我试过写下面的程序:
import numpy as np #import package for scientific computing
dna1 = str(np.load('dna1.npy'))
def count(dna1, repeat):
i = 0
for s in range(len(dna1)):
if (s =='repeat'):
i += 1
s += dna1[0:1]
return i
repeat = 'TTTT'
n = count(dna1, repeat)
print ('{repeat} occurs {n} times in dna1'.format(repeat=repeat, n=n))

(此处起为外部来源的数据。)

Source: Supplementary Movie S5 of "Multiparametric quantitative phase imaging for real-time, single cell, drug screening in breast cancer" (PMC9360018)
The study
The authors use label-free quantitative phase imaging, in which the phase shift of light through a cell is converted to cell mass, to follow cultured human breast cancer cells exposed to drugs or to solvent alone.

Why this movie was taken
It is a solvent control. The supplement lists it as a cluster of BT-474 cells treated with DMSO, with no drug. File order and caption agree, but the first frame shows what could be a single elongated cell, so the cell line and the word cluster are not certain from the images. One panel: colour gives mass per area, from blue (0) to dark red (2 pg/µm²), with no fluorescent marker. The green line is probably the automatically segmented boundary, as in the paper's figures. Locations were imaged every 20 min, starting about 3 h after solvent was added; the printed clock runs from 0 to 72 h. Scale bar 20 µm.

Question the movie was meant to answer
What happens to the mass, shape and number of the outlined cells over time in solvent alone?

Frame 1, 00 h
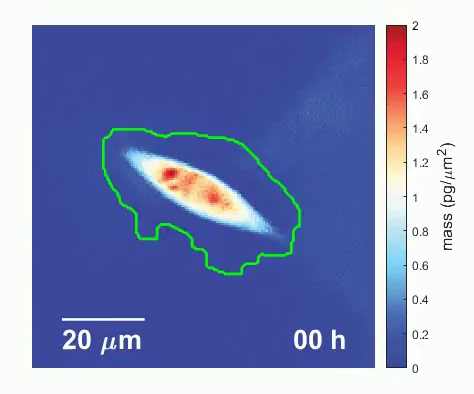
An adherent breast cancer cell grows by taking up nutrients and building protein, nucleic acid and lipid. Its dry mass roughly doubles before mitosis splits it between two daughters. Phase imaging weighs that material without a label, so growth, division and death can be read from one cell lineage. Here the medium contains only DMSO, so the movie should give the baseline against which drug effects are judged.

At the start, the outlined object is most likely one interphase cell, spread and polarised along one axis. It is about 40 µm long and 10 µm wide, holds roughly 300–320 pg, and tapers to thin tips that probably adhere to the dish. Mass per area is lowest at the tips and exceeds 1 pg/µm² through the thick middle, where the nucleus should lie. Two main dense spots, about 1.6–1.9 pg/µm² and 12 µm apart, are probably nucleoli in one elongated nucleus, though two tightly apposed cells cannot be excluded. The cell is neither rounded for mitosis nor blebbing or fragmented. A solitary spindle need not count against BT-474 here: the companion full-field control of that line also shows mostly separate, often elongated or angular cells. The boundary encloses nearly four times the area of the dense body, so its area overstates spreading.

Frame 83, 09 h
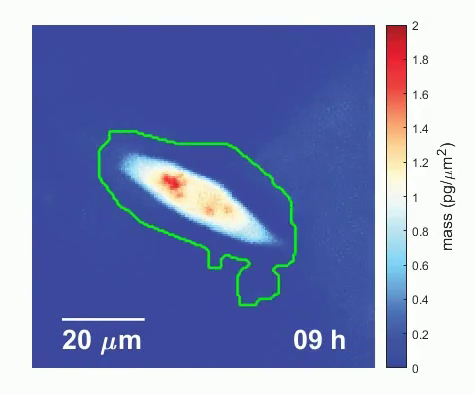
The cell stays in interphase and grows slowly while spreading slightly, without rounding, dividing or migrating appreciably. Its dry mass rises from about 300–320 to 340 pg, near 4 pg/h, while its footprint widens from about 300 to 345 µm² and mass per area through the middle falls from about 1.3–1.4 to 1.1–1.2 pg/µm². That pairing fits flattening, probably through actin and adhesion remodelling, that outpaces the new material: the cell gets thinner while gaining mass. The gain is gradual and shows only across hours, because single readings scatter by about 10 pg.

Inside, two small spots about 4 µm apart stand out from about 4 h and persist, so they are the better candidates for nucleoli. The denser patch toward the opposite end is irregular and pulses: it exceeds 1.9 pg/µm² in the first two hours, fades to about 1.5 by 5 h, and surges again at 6–9 h. My earlier nucleolar reading of that patch now looks less secure: it could be clustered perinuclear organelles or lipid droplets, though a merging nucleolus remains possible.

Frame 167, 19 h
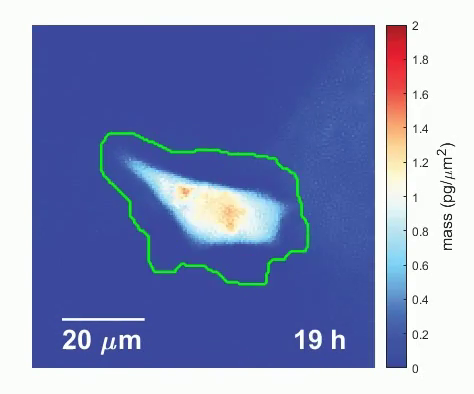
The cell is breaking its spindle symmetry and becoming a wedge with a broad front and a narrow rear, but the change is not yet stable. Until 14 h it only fluctuates, flattening at 11 h and then becoming slimmer and denser. At about 15 h one pointed tip opens into a thin sheet about 10 µm wide, at 0.6–0.8 pg/µm². Branched actin assembly probably drives this protrusion, and the straight edge between two corners suggests contractile actin strung between adhesions.

At 18 h, for a single 20-min sample, the cell snaps back to a spindle: the sheet closes to a point, the footprint drops from about 390 to 345 µm², and the middle thickens to 1.4–1.6 pg/µm² while total mass stays near 365 pg. A brief actomyosin contraction or loss of front adhesion could do this. One step later the front has reopened and is broader than before, so the wedge is re-established quickly, perhaps on adhesion sites left in place. By 19 h the thick body has shifted a few micrometres toward the broad end, drawing the rear into a tail whose tip has barely moved. The cell has polarised, perhaps to migrate, but has not released its rear.

The rear dense patch weakens after 17 h, and the two supposed nucleoli have given way to one irregular patch, so that reading weakens too. The cell remains undivided, and its mass has risen from about 345 to 370 pg.

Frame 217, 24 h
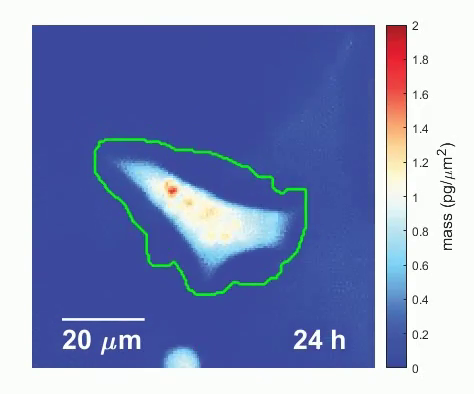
The cell stays put and trades its two-ended polarity for a three-cornered shape, so the migration I suggested at 19 h is not happening. The broad front barely advances, and the narrow tail thickens and pushes its tip back slightly instead of releasing. A side corner forms between 19 and 20 h. At 21 h the cell narrows to a band and the corner vanishes, but only for about one 20-min sample; it then reappears in the same place and lengthens to 24 h. Quick recovery at one site suggests that adhesions there outlast the brief contraction. Competing protrusions probably hold the body in a tug-of-war, and the inward-curved edges between corners fit actomyosin tension between adhesions.

The rear dense patch flares at 20 h, fades, returns at 22–23 h and shrinks again. Such rapid changes favour mobile organelles or local thickening over a nucleolus. The spot in the broader part also comes and goes, leaving several weak spots whose identity is open.

The outlined cell has not divided; its mass, about 390–400 pg, rises only slightly over these hours. A separate round object, about 8 µm across, appears at the field edge; it could be a loose cell or debris.

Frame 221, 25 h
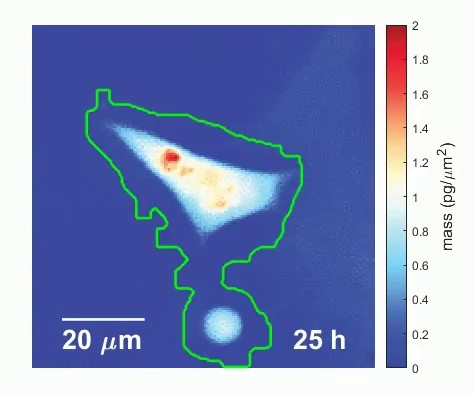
The cell holds its three-cornered, spread shape and has not divided; the outline now takes in a second body only because the boundary has merged with the round object from the field edge. That object lies about 10 µm sideways from its earlier position relative to the cell, so it is probably drifting rather than attached, and no dense bridge joins them. It is about 9 µm across and thin, at roughly 0.7 pg/µm², giving near 45 pg, perhaps a tenth of the cell. That makes a shed cell fragment or debris more likely than a daughter or intact cell. Any jump in outlined mass here is therefore not growth, and the apparent shift of the cell is mostly recentring of the view.

The broad front pulls back at one corner and draws into a fine tip, while the side corner persists, so the tug-of-war continues. The rear dense patch flares again, widening to about 4–5 µm and exceeding 1.8 pg/µm², which fits local gathering of organelles or thickening.

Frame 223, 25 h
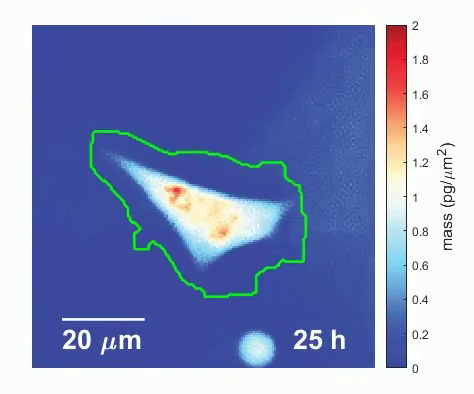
The cell keeps its three-cornered shape and stays in interphase, while the material inside it rearranges within the same clock hour, probably one 20-min step. The rear tip, side corner and drawn-out front corner barely change relative to one another, so the opposing pulls look balanced over this short time, presumably through adhesions that hold under actomyosin tension.

Inside, the compact rear patch loosens into an irregular, partly ring-like cluster around a lighter centre, and its peak falls from above 1.8 to about 1.7 pg/µm². Such fast reshaping, with no matching change in outline, favours moving vesicles, lipid droplets or other organelles over a nucleolus or simple thickening of the whole region. A weaker spot near the side corner persists.

The round object shifts about 8 µm relative to the cell and now lies outside the boundary, which supports a loose body. The resulting fall in outlined mass reverses the earlier merge and is not loss from the cell.

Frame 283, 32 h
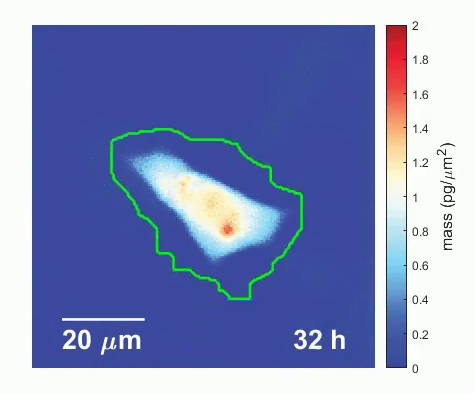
The cell stays in interphase and remodels its ends: the narrow rear tip opens into a blunt, thin edge by 26 h, narrows somewhat around 29 h, then broadens again. End to end the cell shortens from about 44 to 40 µm as the drawn-out front corner pulls in. The side corner holds. Renewed actin assembly at the rear probably drives the widening, so the tug-of-war continues without net migration.

The rear dense patch pulses repeatedly, exceeding 1.8 pg/µm² at about 26, 28, 29 and 30–31 h and breaking up in between; it reaches about 6 µm across at 30 h and is nearly gone at 32 h. These swings fit organelles or vesicles gathering and dispersing, or brief local thickening, rather than growth. The spot near the side corner weakens around 27 h but returns in the same place and becomes compact. It borders a smooth oval region, so that region may be the nucleus and the spot a nucleolus.

The loose round body has left the field. Cell mass stays near 420–450 pg, and any gain over these hours is within the scatter.

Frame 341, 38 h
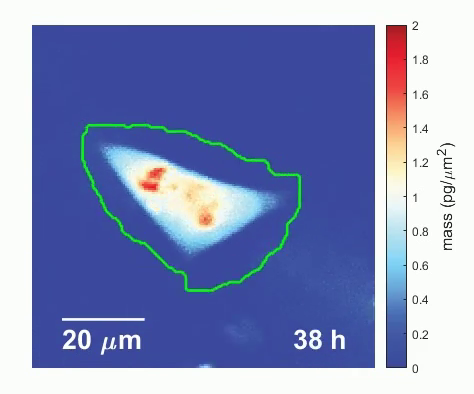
The cell stays in interphase and grows while returning to a drawn-out three-cornered form, lengthening again from about 40 to 44 µm. Until 34 h both ends are blunt; from 35 h the front gathers into a tip, and by 38 h the rear has narrowed too, while the side corner holds. The footprint expands by about an eighth, from roughly 455 to 515 µm², but mass per area hardly falls, because total mass rises from about 435 to 480 pg. The cell is therefore spreading with added material, not simply thinning, while actomyosin probably straightens the edges between adhered corners.

The rear dense patch surges at 33 h, fades at 34 h, returns at 35–36 h, loosens at 37 h and forms two dense lumps by 38 h. Repeated regrouping in one place favours organelles or vesicles collecting beside the presumed nucleus. The spot near the side corner splits, weakens and becomes compact again without leaving its region, so my nucleolus reading is less secure, though a turning nucleus could do this.

Faint drifting material briefly enlarges the boundary at 34–35 h; that is not growth, and the mass gain given here is for the cell body alone.

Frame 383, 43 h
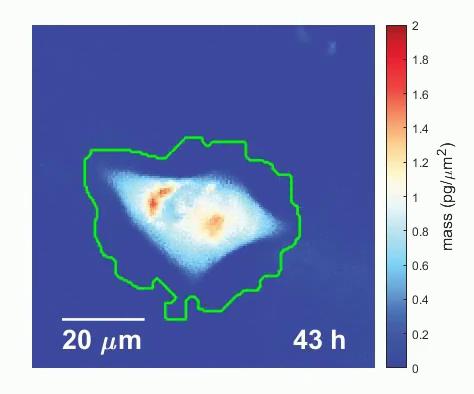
The cell stays in interphase and broadens its middle, spreading sideways instead of migrating. From 39 h the edge opposite the side corner bows outward, so the triangle becomes kite-shaped and widens from about 20 to 24 µm while its length holds near 43–44 µm. Actin-driven protrusion probably pushes out this formerly taut edge between anchored tips. The footprint grows from about 515 to 600 µm², and by 43 h much of the body has fallen from about 1.1–1.2 to 0.9–1.0 pg/µm². This is flattening and not mass loss: total mass moves from about 475 to 490–500 pg, a small rise.

The rear dense patch fades at 39 h, enlarges at 40 h, fades again at 41 h and becomes a curved band by 43 h. Beside it lies a pocket near 0.7–0.8 pg/µm², perhaps a thin region or watery vacuoles, with organelles crowded along its border. The spot near the side corner elongates, spreads by 42 h and weakens to about 1.4 pg/µm², within the presumed nucleus. Nucleolar remodelling or nuclear rotation could do this, but so could overlapping organelles.

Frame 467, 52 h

我想在列表中提取4个字母的每个可能组合,并检查它们是否等于'TTTT'
。但我不知道如何递增以在我的列表中移位1个位置但仍然读取4个字母。
答案 0 :(得分:0)
我同意尝试使用正则表达式可能是最简单的初始方法:
import numpy as np #import package for scientific computing
import re
dna1 = str(np.load('dna1.npy'))
def count(dna1, repeat):
regex = re.compile(repeat)
result = regex.findall(dna1)
return len(result)
repeat = 'TTTT'
n = count(dna1, repeat)
print ('{repeat} occurs {n} times in dna1'.format(repeat=repeat, n=n))
编辑:
这是一个不使用正则表达式模块的简单方法 - 您当然可以根据每个迭代的结果进行一些优化以跳过:
def count(dna1, repeat):
repeat_length = len(repeat)
total = 0
idx = 0
while idx < len(dna1):
substr = dna1[idx:idx+repeat_length]
if substr == repeat:
total += 1
idx += repeat_length # skip ahead to avoid repeat counting
else:
idx += 1
return total
答案 1 :(得分:0)
最佳和最可定制的方式是这样的:
import numpy as np # import package for scientific computing
dna1 = str(np.load('dna1.npy'))
repeat = 'TTTT'
def get_num_of_repeats(dna, repeat):
repeats = 0
for i in range(len(dna) - len(repeat) + 1):
if dna[i:i+len(repeat)] == repeat:
repeats += 1
return repeats
repeats = get_num_of_repeats(dna1, repeat)
print ('{repeat} occurs {n} times in dna1'.format(repeat=repeat, n=repeats))
我只是创建了一个函数get_num_of_repeats
,它请求dna变量和要监视的模式,并返回重复次数。根据您希望算法运行的方式,当您查找'TTTT'
等模式且dna的一部分具有'TTTTT'
时,可能会遇到困难。我可以给你跟进协助来定义所需的行为。